> Your objective
Without carrying over a single picture, write out the records below exactly.

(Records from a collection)

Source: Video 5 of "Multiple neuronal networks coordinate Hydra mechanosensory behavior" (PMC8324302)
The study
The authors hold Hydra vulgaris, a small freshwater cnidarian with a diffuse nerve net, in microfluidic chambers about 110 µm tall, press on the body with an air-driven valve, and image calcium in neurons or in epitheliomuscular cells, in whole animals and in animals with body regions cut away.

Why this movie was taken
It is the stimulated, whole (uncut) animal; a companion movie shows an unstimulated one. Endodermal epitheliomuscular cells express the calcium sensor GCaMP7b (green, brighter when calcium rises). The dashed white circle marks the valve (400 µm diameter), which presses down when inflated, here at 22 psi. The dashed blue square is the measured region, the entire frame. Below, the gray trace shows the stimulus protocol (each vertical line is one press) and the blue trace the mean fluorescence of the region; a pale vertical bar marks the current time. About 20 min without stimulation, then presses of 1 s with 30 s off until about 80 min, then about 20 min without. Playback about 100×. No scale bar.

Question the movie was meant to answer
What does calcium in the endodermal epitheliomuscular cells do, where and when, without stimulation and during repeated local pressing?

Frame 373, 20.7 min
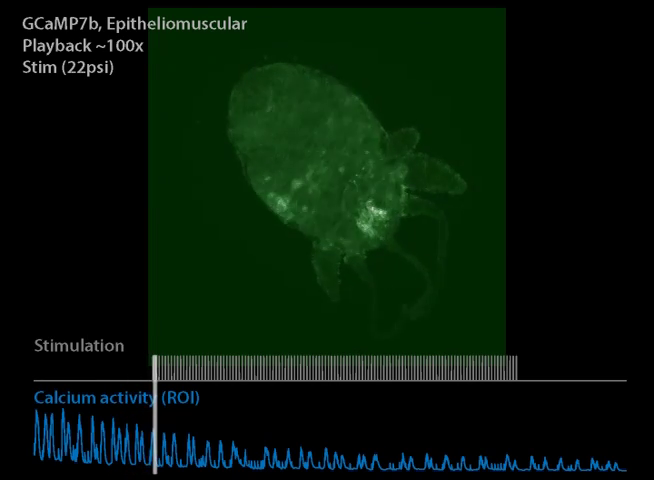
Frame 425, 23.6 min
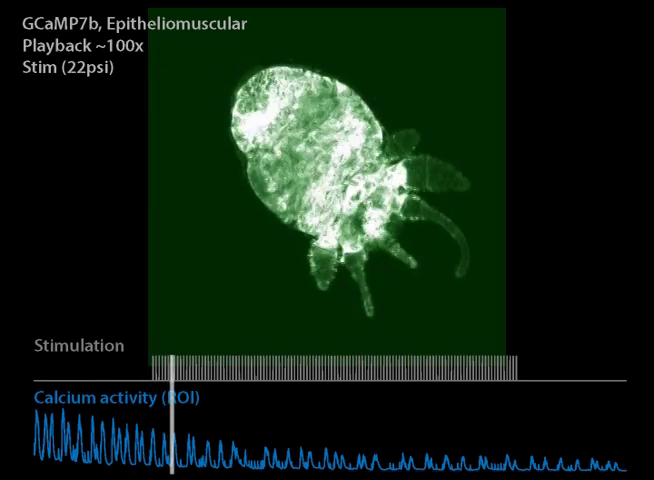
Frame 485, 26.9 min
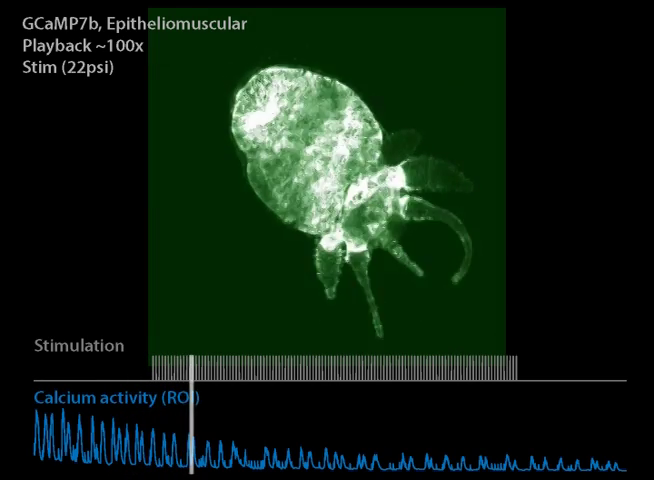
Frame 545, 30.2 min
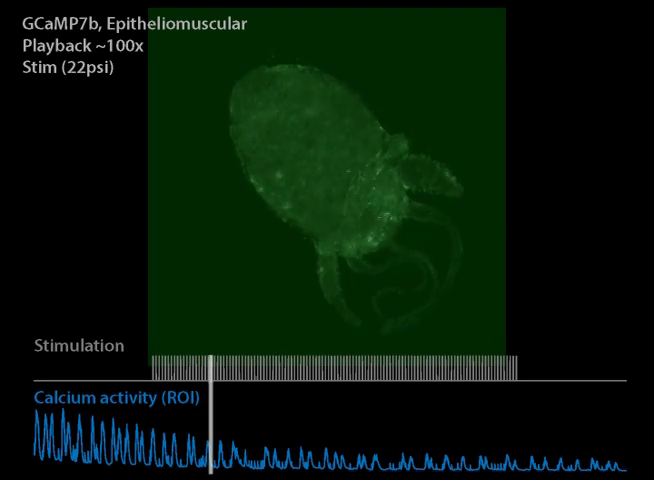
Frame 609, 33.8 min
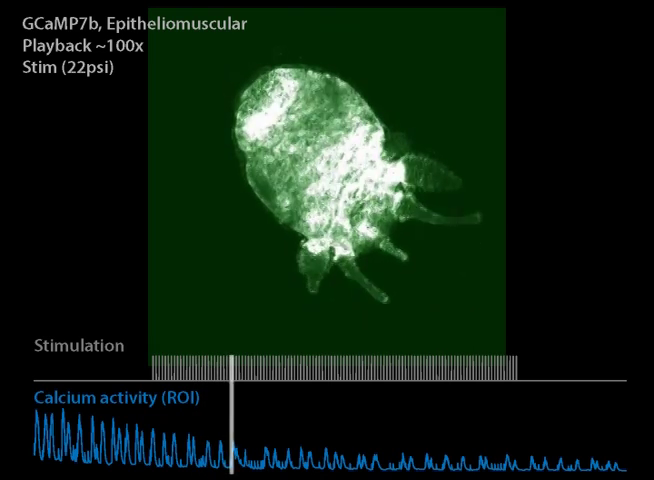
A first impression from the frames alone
Presses evoke weak, widespread calcium rises that do not trigger or pace the full bursts. Seen/measured in the earlier notes: about 118 presses gave only about 32 bursts, with no significant clustering of burst onsets after presses. Yet 23 of 25 small trace peaks came within about 15 s after a press mark, where roughly half would be expected by chance. Brightness also fluctuated at the press period of about 31 s, and the unstimulated companion showed neither feature. Examples are the rises at 37.3 and 68.0 min, both with tentacle shortening. Inference: mechanical input reaches the endodermal muscle through a weak graded pathway that usually fails to engage the burst generator. Compression raising the optical signal is the main alternative, although tentacle shortening far from the valve argues that some responses are real.

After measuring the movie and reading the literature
Touch evokes single whole-body muscle pulses in Hydra
In one pressed Hydra, all 17 small calcium peaks drawn during pressing fell within 6 seconds of a press, while large bursts kept coming about every 140 seconds; the small peaks are most likely the single contraction pulses the authors already describe.

Hydra contracts in bursts, trains of fast pulses that are each a synchronous calcium rise through the muscle sheet. The first reader read small rises after presses as a weak graded input that fails to engage the burst generator. The deciding tests (press-aligned 16 Hz data, a calcium-insensitive marker in muscle, several pressures) cannot be run on these files.

The small rises are real and follow the press clock. On the printed trace 17 of 17 small peaks during pressing lie within 6 s of a tick (p=1e-5), and the tick period wins over every other. Quiet ticks carried a peak in 12 of 27 cases, positions half a cycle away in 0 of 21. Whether the rise begins after the press is not resolved: 8 of 17 are drawn just before it. Once a 1.1% clock mismatch is corrected, the images agree: 10 of 10 quiet events fall in the first third of the cycle. But 4 of 4 events outside pressing do too, by chance or bias, so the images alone do not settle it. The rise is largest at and just oral of the valve and extends beyond 0.75 mm aborally (p=0.0006), where the paper measures negligible displacement.

Across other movies, locking is clear in headless, borderline in footless and absent in body-column endoderm, and not seen in two unstimulated animals. Numbers are small throughout.

The likeliest cause is ordinary: a single contraction pulse. Small events during pressing resemble the four outside it in map (r=0.83) and height. The source paper defines this response, reports that stimulated contractions are mostly single pulses, plots the press-aligned endodermal rise and shows GFP animals lack it, though that GFP is in neurons. Decline with distance from the valve is left unexplained, and 'graded' is untested.

For bursts the claim divides. Pacing is not seen in this animal: mean interval 134, 142 and 141 s before, during and after pressing. Footless and neuron movies, however, show shorter intervals during pressing, on few onsets. Triggering is open: mid-rise onsets are unlocked (p=0.21), yet the feet of the same 26 bursts are locked (p=0.009), as in footless, headless and neuron movies but not unstimulated or body-column ones. A pulse merging with a burst that was coming anyway could give some of this.

The paper pools pulses with bursts and reports no obvious entrainment. What remains new is small: an unchanged burst rate in one animal.

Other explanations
1. Compression or motion raises the optical signal (8% as main cause). For: strongest near the valve; no marker in this movie. Against: the paper's GFP animal has no whole-frame rise and a dip under the valve (neuronal GFP, not muscle); rise far from the valve; tentacle shortening in both cited events; no lock in the pressed body column (only 7 peaks).
2. A separate weak graded pathway that fails to engage the burst generator, the reader's view (10%). For: small size, decline with distance, 15 of 27 quiet ticks without a peak. Against: a single pulse looks weak beside a summed burst. One pressure only, so grading is untested; what the paper shows rising with pressure is response probability.
3. Presses also start some bursts (about 45%; compatible with the best explanation). For: burst feet locked in whole (n=26, p=0.009), footless (n=32, p=0.0003), headless (n=8, p=0.013) and neuron movies (n=35, p=4e-6); mid-rise onsets also locked in neuron (p=0.002) and, at one of two thresholds, footless (p=0.009; other 0.32). Not in two unstimulated (p=0.10, 0.99) or body-column (p=0.57) movies. Against: not at mid-rise in the main movie; an evoked pulse just before a spontaneous burst would merge with it and give false locking.
4. Chance or drawing artefact (2%): 17 of 17 near ticks, tick period best, off-phase positions empty.

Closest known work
PMC8324302 (source, opened) is nearest: same press-evoked whole-body endodermal calcium, single-pulse excess, GFP control, no obvious entrainment. Left as new: only that burst timing, taken apart from single pulses, showed no change of rate in one animal. PMC7452734 (opened, passages): muscle pulses synchronous over the tissue and grouped in contraction bursts; no pressing in the passages read. PMC3882753 (not opened, abstract opening only): innexin-2 nerve cells and spontaneous contraction. PMC8144215 (not opened, abstract opening only): neuron subset forming a motor circuit.

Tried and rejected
Detecting valve inflation in the valve disc: no usable signal at one frame per 13 s. Folding all frames with the cursor as clock: failed because of movie-trace drift. Large peaks in the main movie: no lock (n=29, p=0.21). Files for Videos 10 and 11 are swapped relative to on-screen text. Trace under the axis label is clipped before column 205, so pre-press burst intervals rest on few, clipped onsets. Burst intervals elsewhere, before / during / after: unstimulated whole 119 / 104 / 123 s, footless 199 / 95 / 119, headless 318 / 438 / none, body column 205 / 182 / 151, neuron 115 / 89 / 159; too few to test.

> Answer box
Source: Video 5 of "Multiple neuronal networks coordinate Hydra mechanosensory behavior" (PMC8324302)
The study
The authors hold Hydra vulgaris, a small freshwater cnidarian with a diffuse nerve net, in microfluidic chambers about 110 µm tall, press on the body with an air-driven valve, and image calcium in neurons or in epitheliomuscular cells, in whole animals and in animals with body regions cut away.

Why this movie was taken
It is the stimulated, whole (uncut) animal; a companion movie shows an unstimulated one. Endodermal epitheliomuscular cells express the calcium sensor GCaMP7b (green, brighter when calcium rises). The dashed white circle marks the valve (400 µm diameter), which presses down when inflated, here at 22 psi. The dashed blue square is the measured region, the entire frame. Below, the gray trace shows the stimulus protocol (each vertical line is one press) and the blue trace the mean fluorescence of the region; a pale vertical bar marks the current time. About 20 min without stimulation, then presses of 1 s with 30 s off until about 80 min, then about 20 min without. Playback about 100×. No scale bar.

Question the movie was meant to answer
What does calcium in the endodermal epitheliomuscular cells do, where and when, without stimulation and during repeated local pressing?

Frame 373, 20.7 min
Frame 425, 23.6 min
Frame 485, 26.9 min
Frame 545, 30.2 min
Frame 609, 33.8 min
A first impression from the frames alone
Presses evoke weak, widespread calcium rises that do not trigger or pace the full bursts. Seen/measured in the earlier notes: about 118 presses gave only about 32 bursts, with no significant clustering of burst onsets after presses. Yet 23 of 25 small trace peaks came within about 15 s after a press mark, where roughly half would be expected by chance. Brightness also fluctuated at the press period of about 31 s, and the unstimulated companion showed neither feature. Examples are the rises at 37.3 and 68.0 min, both with tentacle shortening. Inference: mechanical input reaches the endodermal muscle through a weak graded pathway that usually fails to engage the burst generator. Compression raising the optical signal is the main alternative, although tentacle shortening far from the valve argues that some responses are real.

After measuring the movie and reading the literature
Touch evokes single whole-body muscle pulses in Hydra
In one pressed Hydra, all 17 small calcium peaks drawn during pressing fell within 6 seconds of a press, while large bursts kept coming about every 140 seconds; the small peaks are most likely the single contraction pulses the authors already describe.

Hydra contracts in bursts, trains of fast pulses that are each a synchronous calcium rise through the muscle sheet. The first reader read small rises after presses as a weak graded input that fails to engage the burst generator. The deciding tests (press-aligned 16 Hz data, a calcium-insensitive marker in muscle, several pressures) cannot be run on these files.

The small rises are real and follow the press clock. On the printed trace 17 of 17 small peaks during pressing lie within 6 s of a tick (p=1e-5), and the tick period wins over every other. Quiet ticks carried a peak in 12 of 27 cases, positions half a cycle away in 0 of 21. Whether the rise begins after the press is not resolved: 8 of 17 are drawn just before it. Once a 1.1% clock mismatch is corrected, the images agree: 10 of 10 quiet events fall in the first third of the cycle. But 4 of 4 events outside pressing do too, by chance or bias, so the images alone do not settle it. The rise is largest at and just oral of the valve and extends beyond 0.75 mm aborally (p=0.0006), where the paper measures negligible displacement.

Across other movies, locking is clear in headless, borderline in footless and absent in body-column endoderm, and not seen in two unstimulated animals. Numbers are small throughout.

The likeliest cause is ordinary: a single contraction pulse. Small events during pressing resemble the four outside it in map (r=0.83) and height. The source paper defines this response, reports that stimulated contractions are mostly single pulses, plots the press-aligned endodermal rise and shows GFP animals lack it, though that GFP is in neurons. Decline with distance from the valve is left unexplained, and 'graded' is untested.

For bursts the claim divides. Pacing is not seen in this animal: mean interval 134, 142 and 141 s before, during and after pressing. Footless and neuron movies, however, show shorter intervals during pressing, on few onsets. Triggering is open: mid-rise onsets are unlocked (p=0.21), yet the feet of the same 26 bursts are locked (p=0.009), as in footless, headless and neuron movies but not unstimulated or body-column ones. A pulse merging with a burst that was coming anyway could give some of this.

The paper pools pulses with bursts and reports no obvious entrainment. What remains new is small: an unchanged burst rate in one animal.

Other explanations
1. Compression or motion raises the optical signal (8% as main cause). For: strongest near the valve; no marker in this movie. Against: the paper's GFP animal has no whole-frame rise and a dip under the valve (neuronal GFP, not muscle); rise far from the valve; tentacle shortening in both cited events; no lock in the pressed body column (only 7 peaks).
2. A separate weak graded pathway that fails to engage the burst generator, the reader's view (10%). For: small size, decline with distance, 15 of 27 quiet ticks without a peak. Against: a single pulse looks weak beside a summed burst. One pressure only, so grading is untested; what the paper shows rising with pressure is response probability.
3. Presses also start some bursts (about 45%; compatible with the best explanation). For: burst feet locked in whole (n=26, p=0.009), footless (n=32, p=0.0003), headless (n=8, p=0.013) and neuron movies (n=35, p=4e-6); mid-rise onsets also locked in neuron (p=0.002) and, at one of two thresholds, footless (p=0.009; other 0.32). Not in two unstimulated (p=0.10, 0.99) or body-column (p=0.57) movies. Against: not at mid-rise in the main movie; an evoked pulse just before a spontaneous burst would merge with it and give false locking.
4. Chance or drawing artefact (2%): 17 of 17 near ticks, tick period best, off-phase positions empty.

Closest known work
PMC8324302 (source, opened) is nearest: same press-evoked whole-body endodermal calcium, single-pulse excess, GFP control, no obvious entrainment. Left as new: only that burst timing, taken apart from single pulses, showed no change of rate in one animal. PMC7452734 (opened, passages): muscle pulses synchronous over the tissue and grouped in contraction bursts; no pressing in the passages read. PMC3882753 (not opened, abstract opening only): innexin-2 nerve cells and spontaneous contraction. PMC8144215 (not opened, abstract opening only): neuron subset forming a motor circuit.

Tried and rejected
Detecting valve inflation in the valve disc: no usable signal at one frame per 13 s. Folding all frames with the cursor as clock: failed because of movie-trace drift. Large peaks in the main movie: no lock (n=29, p=0.21). Files for Videos 10 and 11 are swapped relative to on-screen text. Trace under the axis label is clipped before column 205, so pre-press burst intervals rest on few, clipped onsets. Burst intervals elsewhere, before / during / after: unstimulated whole 119 / 104 / 123 s, footless 199 / 95 / 119, headless 318 / 438 / none, body column 205 / 182 / 151, neuron 115 / 89 / 159; too few to test.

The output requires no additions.